What to work on → The answer must consist of every line from the data that holds "time".

(Extracted data entries)
╔══
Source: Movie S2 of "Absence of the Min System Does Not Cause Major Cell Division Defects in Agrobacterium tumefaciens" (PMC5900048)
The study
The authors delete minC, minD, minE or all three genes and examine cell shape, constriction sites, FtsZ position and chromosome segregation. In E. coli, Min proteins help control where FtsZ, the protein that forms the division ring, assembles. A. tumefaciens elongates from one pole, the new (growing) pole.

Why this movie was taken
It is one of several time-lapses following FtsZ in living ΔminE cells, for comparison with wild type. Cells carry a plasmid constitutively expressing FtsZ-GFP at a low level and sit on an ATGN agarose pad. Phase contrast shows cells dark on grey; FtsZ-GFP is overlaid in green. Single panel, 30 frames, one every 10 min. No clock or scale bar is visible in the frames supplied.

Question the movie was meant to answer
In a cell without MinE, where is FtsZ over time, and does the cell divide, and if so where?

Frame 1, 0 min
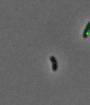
The system is a single *Agrobacterium tumefaciens* cell lacking MinE, about to grow and perhaps divide. This rod elongates from its new pole, then switches to building wall at a division site near midcell. FtsZ, a tubulin-like GTPase, polymerises there into a ring that recruits the wall-building and constriction machinery. In *E. coli*, MinD carries the FtsZ inhibitor MinC on the membrane, and MinE releases MinD by stimulating its ATPase, so the pair oscillates between poles and inhibition is lowest at midcell. There, losing MinE leaves MinCD active along the whole membrane, blocking rings and producing filaments. The movie tests whether *Agrobacterium* depends on MinE in the same way.

The central cell is now a short, gently bent rod with no clear constriction, probably early in its cycle. It shows no detectable FtsZ-GFP focus or band, so no ring is evident. FtsZ could be dispersed, or the weakly expressed reporter may fall below the display threshold; native FtsZ is invisible here. A neighbour, only partly in view, does show FtsZ-GFP, with a bright focus close to its visible end, so the reporter can be detected in this field. The central cell's growing pole cannot yet be identified; asymmetric elongation could reveal it.

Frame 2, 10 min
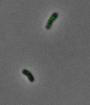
The two ΔminE cells are probably still in the elongation stage or between division cycles, with no clear division ring in either. Both are unconstricted, gently curved rods. The cell followed from the start is about as long as before, so 10 min is too short to reveal growth or identify its growing pole. It has turned and moved relative to its neighbour, probably because neither has settled firmly on the pad.

The neighbour, now wholly in view, has weak, patchy FtsZ-GFP along much of its body, without the earlier bright focus near one end. FtsZ may have dispersed from that focus, since its polymers turn over rapidly. However, cell movement between the phase and fluorescence exposures could misplace the signal, so I would not treat the first focus as a secure polar ring. The original cell shows at most faint, diffuse signal. This does not yet show that losing MinE blocks ring assembly.

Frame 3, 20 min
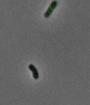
The ΔminE cells show no secure step toward division over this interval. The cell followed from the start still lacks a detectable FtsZ-GFP band. It keeps the same shallow bend near its middle as before, with a smooth outer edge, so this is the rod's natural curve rather than early constriction. It has turned, but it is about 5% longer along its curved axis with the bend unchanged, so it has probably begun to elongate, although one interval of this size is close to the uncertainty.

The neighbour keeps patchy FtsZ-GFP through its middle and toward one end, with little at the other, and has not gathered it into a ring. FtsZ there is probably still in unbundled polymers or subunits. The weak end might mean FtsZ is kept away from that pole, but both cells are still shifting, so a small offset between exposures could produce the same asymmetry. The difference in brightness between the two cells may reflect plasmid copy number or expression rather than division stage.

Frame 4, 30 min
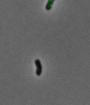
The followed ΔminE cell is elongating but has yet to build a ring that this reporter can show. Measured along its curved axis it is about 4% longer than at 20 min and about 9% longer than at 10 min, with the same bend, so turning on the pad does not explain the gain. Wall synthesis is therefore already under way without MinE, with no long adaptation to the pad after the first 10 min. The two arms either side of the bend were about equal at the start, and the gain since 10 min lies mostly in one of them. That hints at growth from a single pole, but the difference is still too small to name it. The cell has no FtsZ-GFP band and no paired notches, so it is bent rather than constricting.

The neighbour has moved partly out of view. Its visible pole is still poor in FtsZ-GFP, with signal starting a short way into the body. That repeat makes polar depletion of FtsZ somewhat more plausible, but the signal also lies toward one side of the cell, so an offset between exposures remains possible. With its middle no longer fully visible, its division state cannot be judged.

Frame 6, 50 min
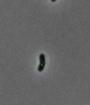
The followed ΔminE cell is elongating from one pole. It is about a tenth longer than at 30 min, and nearly all the gain lies in one arm of the bent rod, while the other arm and the angle of the bend stay the same. If the bend is fixed in old wall, as in a species that inserts new wall at one pole, the far end of the lengthening arm is the growing pole.

FtsZ may also be gathering briefly in the cell. A faint pale spot lies near the middle at 40 min, and at 50 min a clearer one lies near the bend, somewhat nearer the non-growing pole. At 50 min the cell carries a weak FtsZ-GFP tint that is strongest around the spot, so this one is probably a small FtsZ cluster. Its lack of strong colour says little, because the file stores colour so coarsely that even bright foci look nearly white at their centre. It does not span the cell, and a refractile granule remains possible, especially at 40 min, when there is no tint. The outer edge has no matching notch, so this is not constriction. The neighbour shows only a pole without detectable FtsZ-GFP.

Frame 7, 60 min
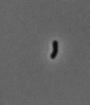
The followed ΔminE cell keeps elongating from one pole and has not kept a visible division site. It is about 4% longer than at 50 min, with the gain again in the arm that was lengthening, while the other arm stays the same length. The bend keeps its angle although the cell has shifted by about a cell length on the pad. A true constriction should deepen as new wall is built, so the indentation is a stable curve in old wall rather than a division site.

The pale spot near the bend is gone. If it was FtsZ, filaments gathered there and fell apart before maturing into a ring, which is plausible because FtsZ subunits exchange within seconds in other bacteria. However, the whole frame carries no fluorescence tint, so weak signal has probably dropped below what the file records, and its absence does not show that FtsZ has dispersed. The neighbour is out of view.

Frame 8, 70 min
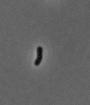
The followed ΔminE cell continues its steady elongation, about 4% longer than at 60 min and about a quarter longer than at 20 min, still without a secure division site. The bend keeps its angle, and the arm on the non-growing side has barely changed since the start, so the other pole is supplying most of the new wall.

A tiny pale spot has reappeared almost exactly at midcell. It lies at about the same distance from the non-growing pole as the faint spot at 40 min, whereas the clearer 50 min spot was nearer that pole. A body at a fixed place in the old half of the cell, such as a storage granule drifting in and out of focus, would fit. So would FtsZ filaments that gather, disperse and gather again, and the missing tint cannot decide, because weak signal loses its colour in this file. The spot does not span the cell and the outer edge stays smooth, so there is no constriction. Whether losing MinE delays or misplaces the ring remains open.

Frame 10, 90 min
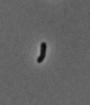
The followed ΔminE cell keeps elongating from one pole and has not committed to a visible division site. It is about a tenth longer than at 70 min and some 40% longer than at the start. The two arms of the bent rod began about equal. One is now more than half as long again as the other, which has hardly changed, and the bend keeps its angle throughout. The bend is therefore a fixed landmark in old wall that only appears to move off centre, and the far end of the longer arm is the growing pole. Unipolar growth is thus intact without MinE.

An off-centre constriction is ruled out as the cause of the bend, since it neither deepens nor gains a matching outer notch. The pale spot remains faint near the bend at 80 and 90 min, at about its earlier distance from the non-growing pole, so it has stayed in old wall while the cell lengthened away from it. It does not span the cell and does not establish a ring, and a dim reporter could still be hiding one.

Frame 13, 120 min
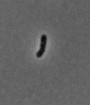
The followed ΔminE cell continues the steady elongation seen since about 20 min and is roughly a tenth longer than at 90 min. At this pace it would double its starting length in about three hours. Wall synthesis therefore continues without MinE. The gain lies in the longer arm, while the shorter arm and the bend are unchanged. That confirms the far end of the longer arm as the growing pole and the other end as the inert old pole.

The cell still has no secure ring or constriction. Its interior becomes mottled, with a pale patch in the longer arm, away from the bend, at 110 and 120 min, plus fainter ones nearby. This patch lies much farther from the old pole than the earlier midcell spots, so it is a different structure. Storage granules or uneven cytoplasmic density would produce such mottling, and so would a dim, still scattered FtsZ-GFP assembly, since weak signal can lose its tint in this file. The outer edge at the bend still lacks a matching notch.

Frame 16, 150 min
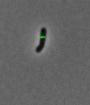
The followed ΔminE cell has assembled an FtsZ ring, so losing MinE does not block ring assembly here as it does in *E. coli*, where MinCD without MinE inhibits rings throughout the cell (PMC4429545). By 140 min an uneven FtsZ-GFP band crosses the rod, and by 150 min it is brighter and more continuous at the same place, as expected if filaments are accumulating and condensing into a ring. The fainter tint around it is probably colour blur from video compression.

The ring sits off centre, a little under two-fifths of the way along the cell from the growing pole, at the end of the longer arm. Measured from the old pole, it lies about one starting cell length away. The part beyond it is therefore mostly wall added during the movie, so the cell is set to divide near its growing pole and shed mainly its new growth. The paper's wild-type movie shows a ring nearer the middle, so MinE loss may have displaced this one, though one cell cannot prove that. The cell is close to a tenth longer than at 120 min and not yet clearly narrowed at the ring.

The bend lies elsewhere, so it was not the division site. The pale patch at 120 min lay near this position and could have been early FtsZ.

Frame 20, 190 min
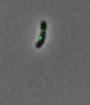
The ΔminE cell has begun to constrict at its off-centre ring, while FtsZ leaves that site. The FtsZ-GFP band condenses into a bright, compact focus by 160 min, dims at 170 min and is nearly gone by 180 min. By 190 min both edges are indented there, though separation is not established. Ring disassembly during constriction would fit, but premature FtsZ loss could still stall division; in the paper's wild-type movie the signal stays at the site until the siblings fold apart.

FtsZ-GFP is instead more evident in the larger, bend-side compartment, as a focus on the bend's outer side at 180 min and on its inner side, closer to the first ring, at 190 min. These may be unstable assemblies built from released subunits; neither spans the cell as a ring.

The segment between the constriction and the growing pole now stays constant, so that pole has stopped extending. The cell still lengthens, almost entirely between the constriction and the bend. This is what a switch of wall synthesis from the growing pole to the division site predicts; in this species polar growth is known to stop when the divisome takes over (PMC5686542). The switch therefore works without MinE, but the new wall goes mainly to the larger compartment, leaving the ring less central.

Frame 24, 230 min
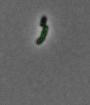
The ΔminE cell has almost certainly divided, at the off-centre site where its FtsZ ring formed. The notch persists through 220 min. By 230 min the two halves have swung out of line, each with its own rounded end, as expected once the wall joining them is cut or nearly so; a last thin link cannot be excluded. Constriction thus continued after most FtsZ-GFP had left, so my worry that early FtsZ loss might stall division is not borne out. The daughters are unequal, the smaller holding roughly a third of the combined length, so MinE loss permits division but here coincides with a misplaced site.

The bright FtsZ-GFP focus of 190 min is gone by 200 min, so it was transient. The larger daughter now has patchy signal through its body, reaching toward its new pole but weak at its old one. The smaller has almost none, probably because the FtsZ pool was partitioned unequally, though selective degradation is possible.

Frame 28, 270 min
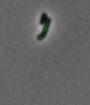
The ΔminE daughters are now separate: the larger one's new pole advances steadily past its sibling's until the two lie partly side by side, so the thin link I left open at 230 min is now very unlikely. The larger daughter looks roughly a fifth longer, though overlap may have hidden part of its new pole at first, while the smaller changes little. Growth at the larger daughter's new pole would explain both the lengthening and the sliding, as expected for this polar-growing species, but pivoting of the cells probably contributes.

FtsZ-GFP in the larger daughter is becoming less evenly spread. By 260 min it is strongest from the new-pole side to the middle, and by 270 min it is brightest near midcell and weak at both poles. FtsZ may be gathering for another division, but this broad, uneven zone is not yet a ring. The smaller daughter still shows little FtsZ-GFP; the faint tint where they overlap could be its sibling's.

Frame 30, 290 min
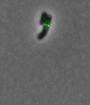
The larger ΔminE daughter is gathering FtsZ for a second division. Its broad midcell zone brightens by 280 min into patches strongest at the outer edge, and by 290 min a narrow FtsZ-GFP band with a bright outer spot crosses the rod. The old-pole part, faintly tinted at 270 min, is now almost free of signal, so FtsZ has probably joined the assembly from the surrounding pool. This looks like an early ring, though one frame cannot show that it is stable.

The band lies about two-fifths of the way from the new pole, nearer that pole than the brightest patch at 280 min. Continued growth there could bring it closer to midcell. Neither daughter lengthens measurably, and the band site has not narrowed. The smaller daughter shows no ring of its own.

As the recording ends, this cell shows that *Agrobacterium* can assemble FtsZ and divide without MinE, once at an unequal site. The second division's outcome is unseen, and one lineage cannot show how often placement fails.

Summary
*Agrobacterium* elongates from its new pole, then FtsZ polymerises into a ring that directs wall synthesis and constriction. In *E. coli*, MinE keeps the inhibitor MinCD moving, so that rings form at midcell. The followed ΔminE cell elongated steadily from about 20 min, and almost all the gain lay in one arm of the bent rod while the other arm and the bend stayed constant, so growth was from one pole. It showed no definite FtsZ-GFP ring for over two hours. A band crossed it off centre by 140 min, nearer the growing pole and about one starting cell length from the old pole. The band strengthened at 150 min, condensed at 160 min and was nearly gone by 180 min. The growing pole then stopped extending, and further lengthening lay mainly between the constriction and the bend. By 190 min the cell was close to twice its starting length and indented there. Its halves had swung out of line by 230 min, and the daughters slid past each other by 270 min. The larger lengthened by about a fifth from 230 to 270 min, probably at its new pole, and gathered FtsZ-GFP into a narrow band by 290 min. The smaller changed little and showed no ring. The pale spots before 140 min remain unexplained, though the one at 50 min carried a weak FtsZ-GFP tint.

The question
The movie answers this for one lineage. FtsZ-GFP is undetectable or unresolved at first, forms an off-centre ring (140–160 min), leaves before separation, and later gathers in the larger daughter (270–290 min). The cell divides at that ring's site (190–230 min), near its growing pole, and the smaller daughter, about a third of the combined length, is mostly newly made wall. MinE is therefore not essential for unipolar growth, ring assembly or division here, but it may matter for placement. In the paper's wild-type movie the ring sits about 0.42–0.46 of the way along the cell, against 0.35–0.38 here. Wild-type daughters are also unequal, the growth-pole one being about 12% shorter (PMC5553026), far less than the roughly twofold difference here. One cell of each kind cannot prove that MinE loss caused the shift, and FtsZ-GFP adds to native FtsZ. The second division is unseen.

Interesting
1. The larger daughter's old-pole region has little FtsZ-GFP at 190 and 290 min, as did the neighbour's visible pole at 30 min. Something may exclude FtsZ there, perhaps the chromosome, a polar protein or MinCD held without MinE. Coarsely stored colour sharpens the edges of the signal, so the pattern is only moderately secure and the cause a guess. Imaging FtsZ with DNA and MinD labels, and in the triple mutant, would test it.

2. The smaller daughter has little FtsZ-GFP and barely grows. In wild type, the daughter inheriting the growth pole is delayed in chromosome segregation (PMC5553026), so a slower cycle here may be normal. It may also have inherited too little FtsZ, degraded it, or lacked a complete chromosome. Following more sibling pairs with labelled chromosomes and native-level tagged FtsZ would separate these.

3. FtsZ-GFP leaves the ring well before separation, whereas in the wild-type movie it stays until the siblings fold apart. A focus then appears in the larger compartment at 190 min, but it lies nearer the old pole than the band of 290 min and was gone by 200 min, so it probably did not mark the next site. Faster imaging, with a wall-synthesis label, would show whether such foci compete with the ring for FtsZ.
╚══
Your solution →
It is one of several time-lapses following FtsZ in living ΔminE cells, for comparison with wild type. Cells carry a plasmid constitutively expressing FtsZ-GFP at a low level and sit on an ATGN agarose pad. Phase contrast shows cells dark on grey; FtsZ-GFP is overlaid in green. Single panel, 30 frames, one every 10 min. No clock or scale bar is visible in the frames supplied.
In a cell without MinE, where is FtsZ over time, and does the cell divide, and if so where?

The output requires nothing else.